Focus on fuel consumption and resultant CO2 emissions

Since financial year 2018/19, infrequent drivers – i.e. those who do not drive more than 15,000 km per year, have been rewarded with a bonus in their cost calculation.

Since 1 January 2020, uvex group fleet management has placed an even greater focus on fuel consumption and the CO2 emissions this generates with the introduction of the current Guidelines on the Use of Company Vehicles. More fuel-intensive vehicles (4-wheel drives, SUVs, more powerful engines) naturally mean significantly higher contributions payable by employees or a need to settle for a lower specification vehicle.  

An overview illustrated by the traffic light system shows anyone acquiring a new vehicle the positive impact of low fuel consumption on sustainability and the resultant cost advantages and disadvantages, thereby encouraging drivers to opt for a vehicle with the lowest possible fuel consumption. 

Since 1 January 2020, the guidelines indicate that the larger the tyre (18”-20”), the higher the fuel consumption and resultant CO2 emissions. Consequently, a bonus is granted for vehicles with a tyre diameter of only 15”-17”. 
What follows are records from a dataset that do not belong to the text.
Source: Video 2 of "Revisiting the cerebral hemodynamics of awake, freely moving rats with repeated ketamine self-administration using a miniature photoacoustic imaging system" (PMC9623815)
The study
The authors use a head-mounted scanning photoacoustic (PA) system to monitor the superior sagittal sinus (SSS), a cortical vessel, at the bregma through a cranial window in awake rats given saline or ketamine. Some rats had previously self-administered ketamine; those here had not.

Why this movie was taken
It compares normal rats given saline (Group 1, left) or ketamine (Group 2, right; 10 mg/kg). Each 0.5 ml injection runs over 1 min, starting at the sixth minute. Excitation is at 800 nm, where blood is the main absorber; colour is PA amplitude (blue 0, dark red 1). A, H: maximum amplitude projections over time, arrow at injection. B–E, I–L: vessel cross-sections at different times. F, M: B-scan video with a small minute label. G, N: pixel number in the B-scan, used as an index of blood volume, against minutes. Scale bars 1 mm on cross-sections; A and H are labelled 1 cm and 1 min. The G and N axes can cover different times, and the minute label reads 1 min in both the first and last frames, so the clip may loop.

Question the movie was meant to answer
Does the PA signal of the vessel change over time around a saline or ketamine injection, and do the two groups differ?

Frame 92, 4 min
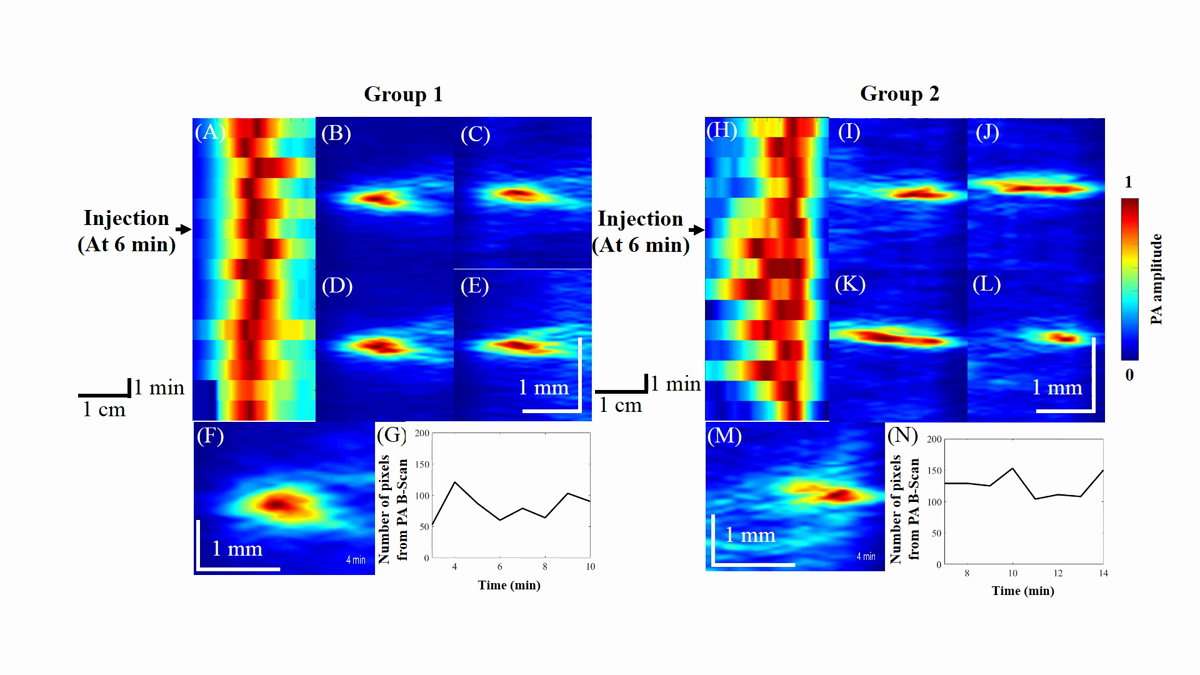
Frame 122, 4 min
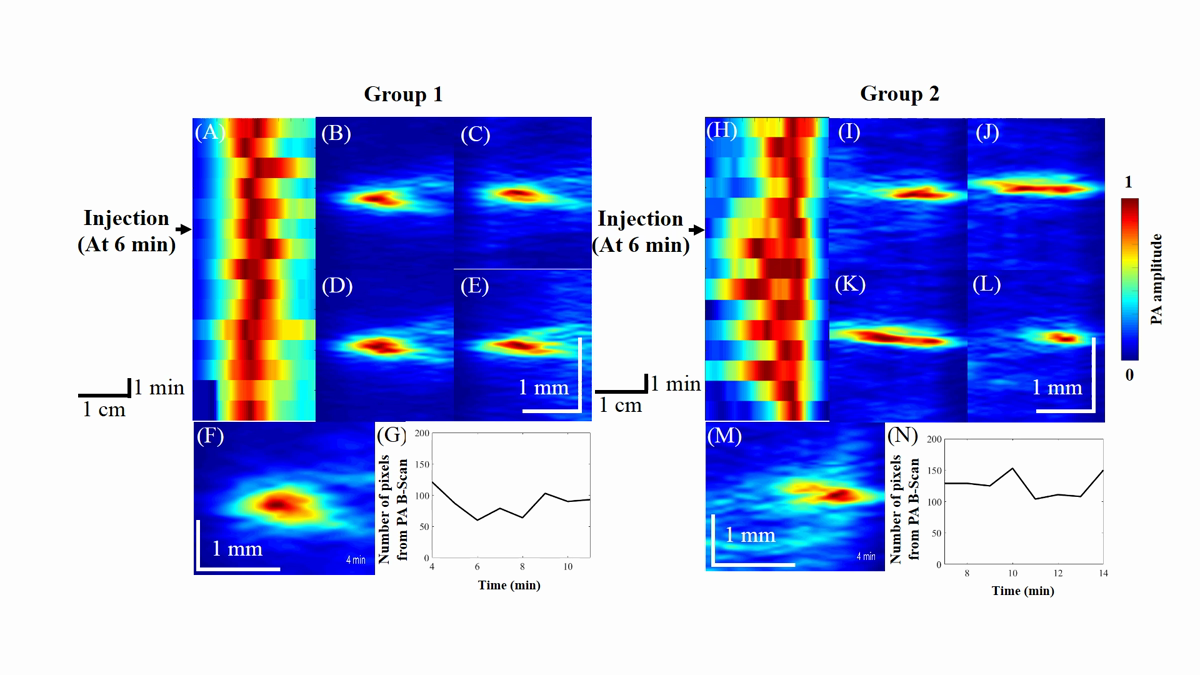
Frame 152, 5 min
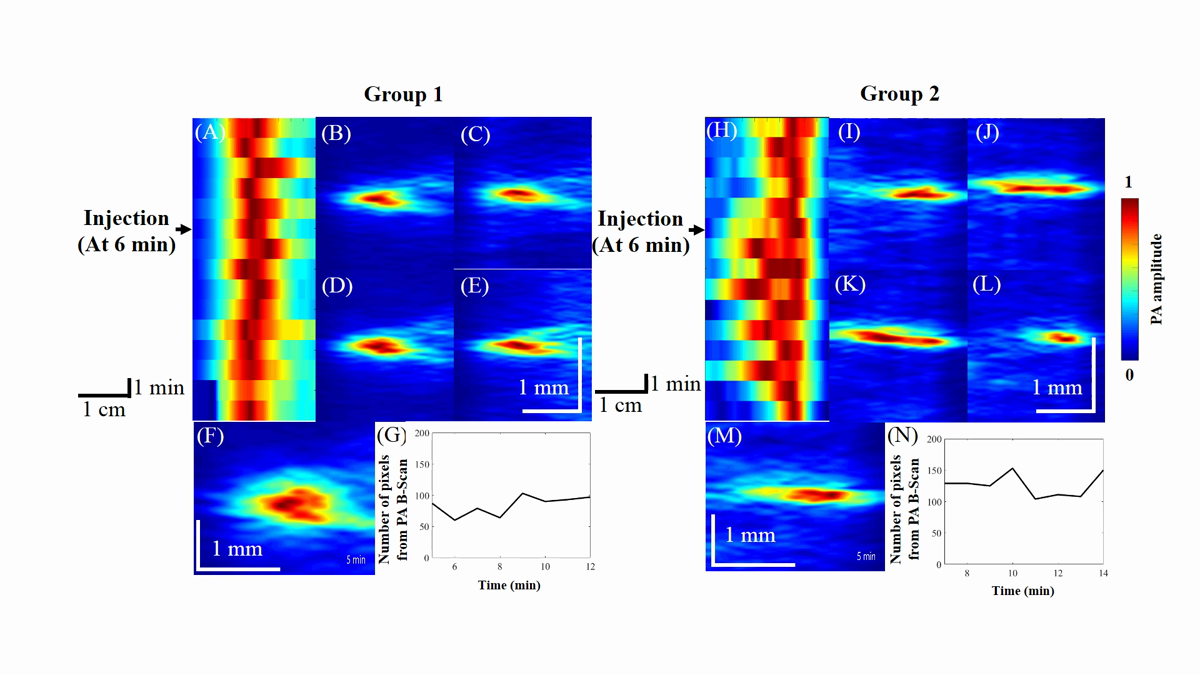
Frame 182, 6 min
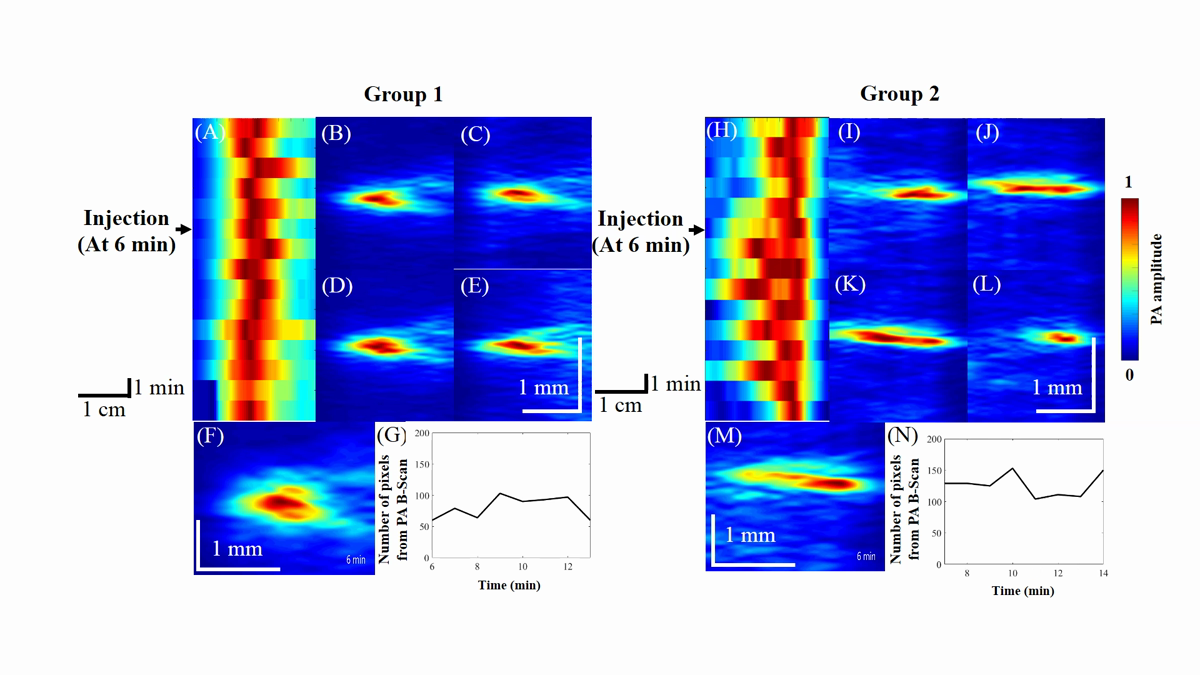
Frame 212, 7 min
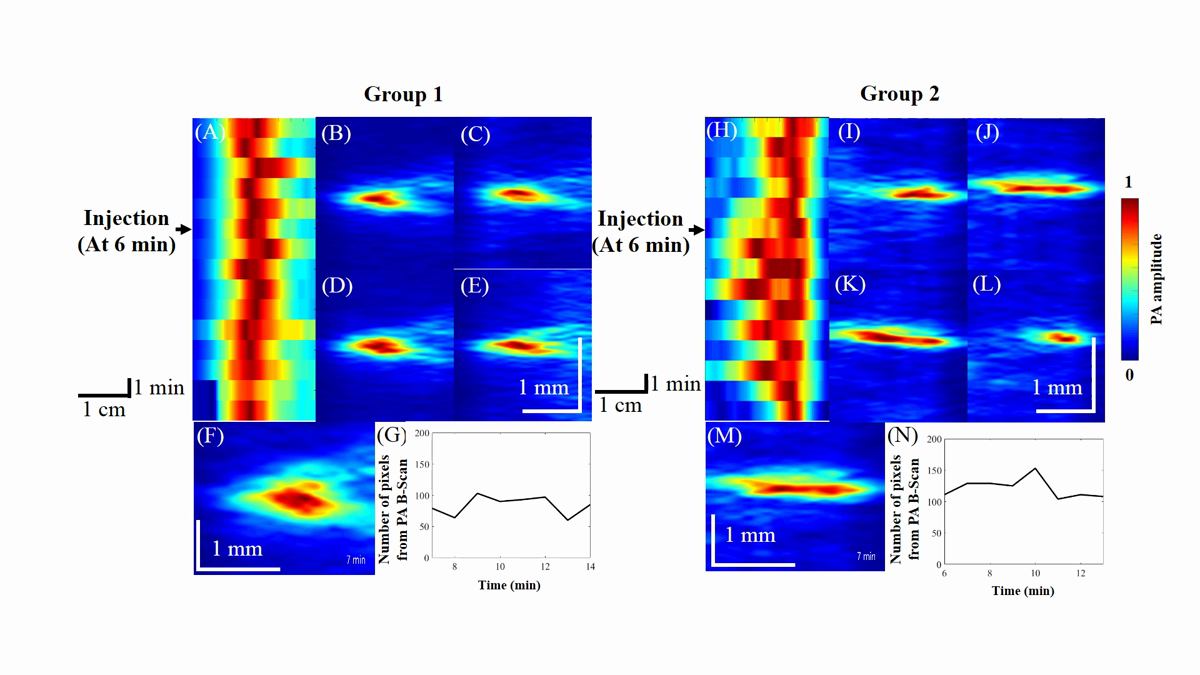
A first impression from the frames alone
The repeated saline scans support a one-minute offset between scan labels and the index plot. Seen: the saline scan labelled 14 looks the same as the label-4 scan, and label 15 looks the same as label 6. The saline index runs from 0 to 14 (15 points), while the scans are labelled 1 to 15. If plot minute equals label minus one, labels 4 and 14 take counts of about 52 and 60, and labels 6 and 15 about 87 and 85. Matched times would instead give label 4 about 121 and label 14 about 85. The offset also pairs the compact label-4 core with a low count and the broader label-5 core with the peak. This revises my notes that said the repeats could not test timing. Inference: the apparent failure of the index to follow vessel size may be partly a timing error, and the injection may fall at plot minute 5. Weak points: 52 and 60 are not identical, label 7 fits poorly, and the summary map has a separate row 14, so the real counts may come from scans that are not shown.

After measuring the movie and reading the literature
Two saline scans are copies; proposed offset unsupported
In the saline rat's movie the scans labelled 14 and 15 minutes are the same pictures as those labelled 4 and 6, so they cannot date the accompanying blood-volume graph, and recounting bright pixels in every displayed scan does not support the suggested one-minute offset.

The decisive test, raw scan timestamps with the authors' counting rule, cannot be run from these files. The available test, recounting the displayed scans, came out against the proposed offset.

The movie pairs minute-by-minute cross-sections of the sagittal sinus with a graph of pixel number, an index of blood volume. The first reader saw that two late saline scans resemble two early ones and inferred that the graph runs one minute behind the labels.

The repeats are real: 2 of 15 saline labels. Labels 14 and 4, and 15 and 6, differ by less than one grey level; every other saline pair differs by at least 12. None of the other three rats shows a copy. These are the same pictures, not a vessel returning to an earlier state.

That weakens the timing argument. Panel A has one row per minute, and its rows follow the labels at zero lag (12 of 13 uncopied saline labels, 12 of 15 ketamine labels). Its saline rows 14 and 15 are different scans, with a missing edge. Other scans for those minutes therefore existed. Why copies were shown is untested; accident and tidying are both possible. The late index points probably come from the unseen scans, making equal counts at 4/14 and 6/15 uninformative. About 1% of random pairings agree as well.

Recounting bright pixels in the saline rat gives r=0.24 at the proposed lag, 0.33 at the opposite lag and -0.25 at zero, with p=0.51 for the best. Some measurements lean the reader's way: the proposed lag is the best one at the two lowest thresholds (0.36, 0.34), map row 14 is narrow at two of three thresholds, and Group 3 gives 0.48 with connected regions. None survives correction or repeats consistently.

The recount can find a match. In the ketamine rat it follows the index with r=0.80 over nine points, but at plot minute = label plus one, the opposite direction (p=0.03 over five lags). Leaving out any point keeps r at 0.68 or more. Connected regions weaken it to p=0.08, and Video 3 does not clearly share it. It is a lead from one rat.

The proposal was reasonable: the saline axis starts at 0, labels at 1, and Fig. 2c draws infusion from 5 to 6. But Video 3's graphs start at 1 and 4. Methods name an ROI without a threshold, so the saline index may not be recoverable from display images; that is inference.

The paper text read mentions neither copies nor offset. Conclusion: a confirmed display artefact in one rat's video and an unsupported timing inference. Nothing here tests the published group statistics or drug effect; labels 14 and 15 of this saline video should not be used as late time points.

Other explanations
1. Plot minute = label minus 1 (first reader): evidence as above; 8%.
2. Plot minute = label plus 1: for, ketamine r=0.80 and Groups 1+2 combined best-of-lags p=0.013-0.045; against, saline only 0.33, Group 3 -0.22, connected-region p=0.08, and p=0.12-0.38 for three groups and 0.045-0.19 for four. About 30% for the ketamine panel alone, 10% as a rule for both rats.
3. Zero lag: saline r=-0.25, ketamine -0.23; 5%.
4. Saline index not recoverable from the displayed pictures (hand-drawn ROI, another threshold, other raw scans): for, no lag fits and Methods give an ROI but no threshold; against, the ketamine display does seem to carry its index. About 70%; untested.
5. Scans 14/15 independently alike: effectively excluded; the closest independent pair in any of four rats is 11.3 grey levels, and panel A shows other rows.
6. Sliding graph window as a clock: excluded; saline graph repeats every 232 frames or so, labels every 457.

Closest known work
Nearest opened: PMC8615926 (passages), same laboratory and device and same layout of B-scan video beside a pixel-count graph over 16 min; the passages read mention no copies or lag, and its movie was not checked. PMC9623815 (opened), the source; silent on both. PMC12505991 (opened in part): duplicated images are a known kind of figure-assembly problem, most often unintentional placeholder use; same kind, different material. PMC11076611 and PMC10758391 appeared in a check, not opened. What is left as new is only that this particular video contains two copied minutes.

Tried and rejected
Lag -1 from two matching pairs: not supported by full recounts. Removing the copies: no rescue. Connected regions: saline lag -1 r 0.17-0.29, none significant. Panel-A row widths, including the real rows 14 and 15: lag -1 0.19-0.31, lag +1 0.30-0.50. Row-by-row check of real rows 14 and 15: mixed. Stills B-E as a source of the missing scans: none is. Pooling groups: only +1 stands out, and not robustly. Failed scripts: checks, and digitising in a check.

Encouraging alternative mobility

To promote mobility alternatives, where car users have a credit balance below their additional contribution budget, they are encouraged to apply for a "JobRad" - a company bicycle or eBike - or to take up the offer of an annual season ticket for public transport as alternatives. 

With this mobility offering, the uvex group is aiming to reduce the number of kilometres its employees drive per year by encouraging them to adopt more environmentally friendly alternatives to private transport.

Introduction of digital communication leads to reduction in mileage

The consistent expansion of digital communication options and mobile working arrangements for employees have successfully minimised the number of journeys made by company cars, in turn reducing harmful emissions.
As a result, in financial year 2021/2022, overall mileage reduced by a total of 16% compared with the pre-pandemic 2018/2019 financial year.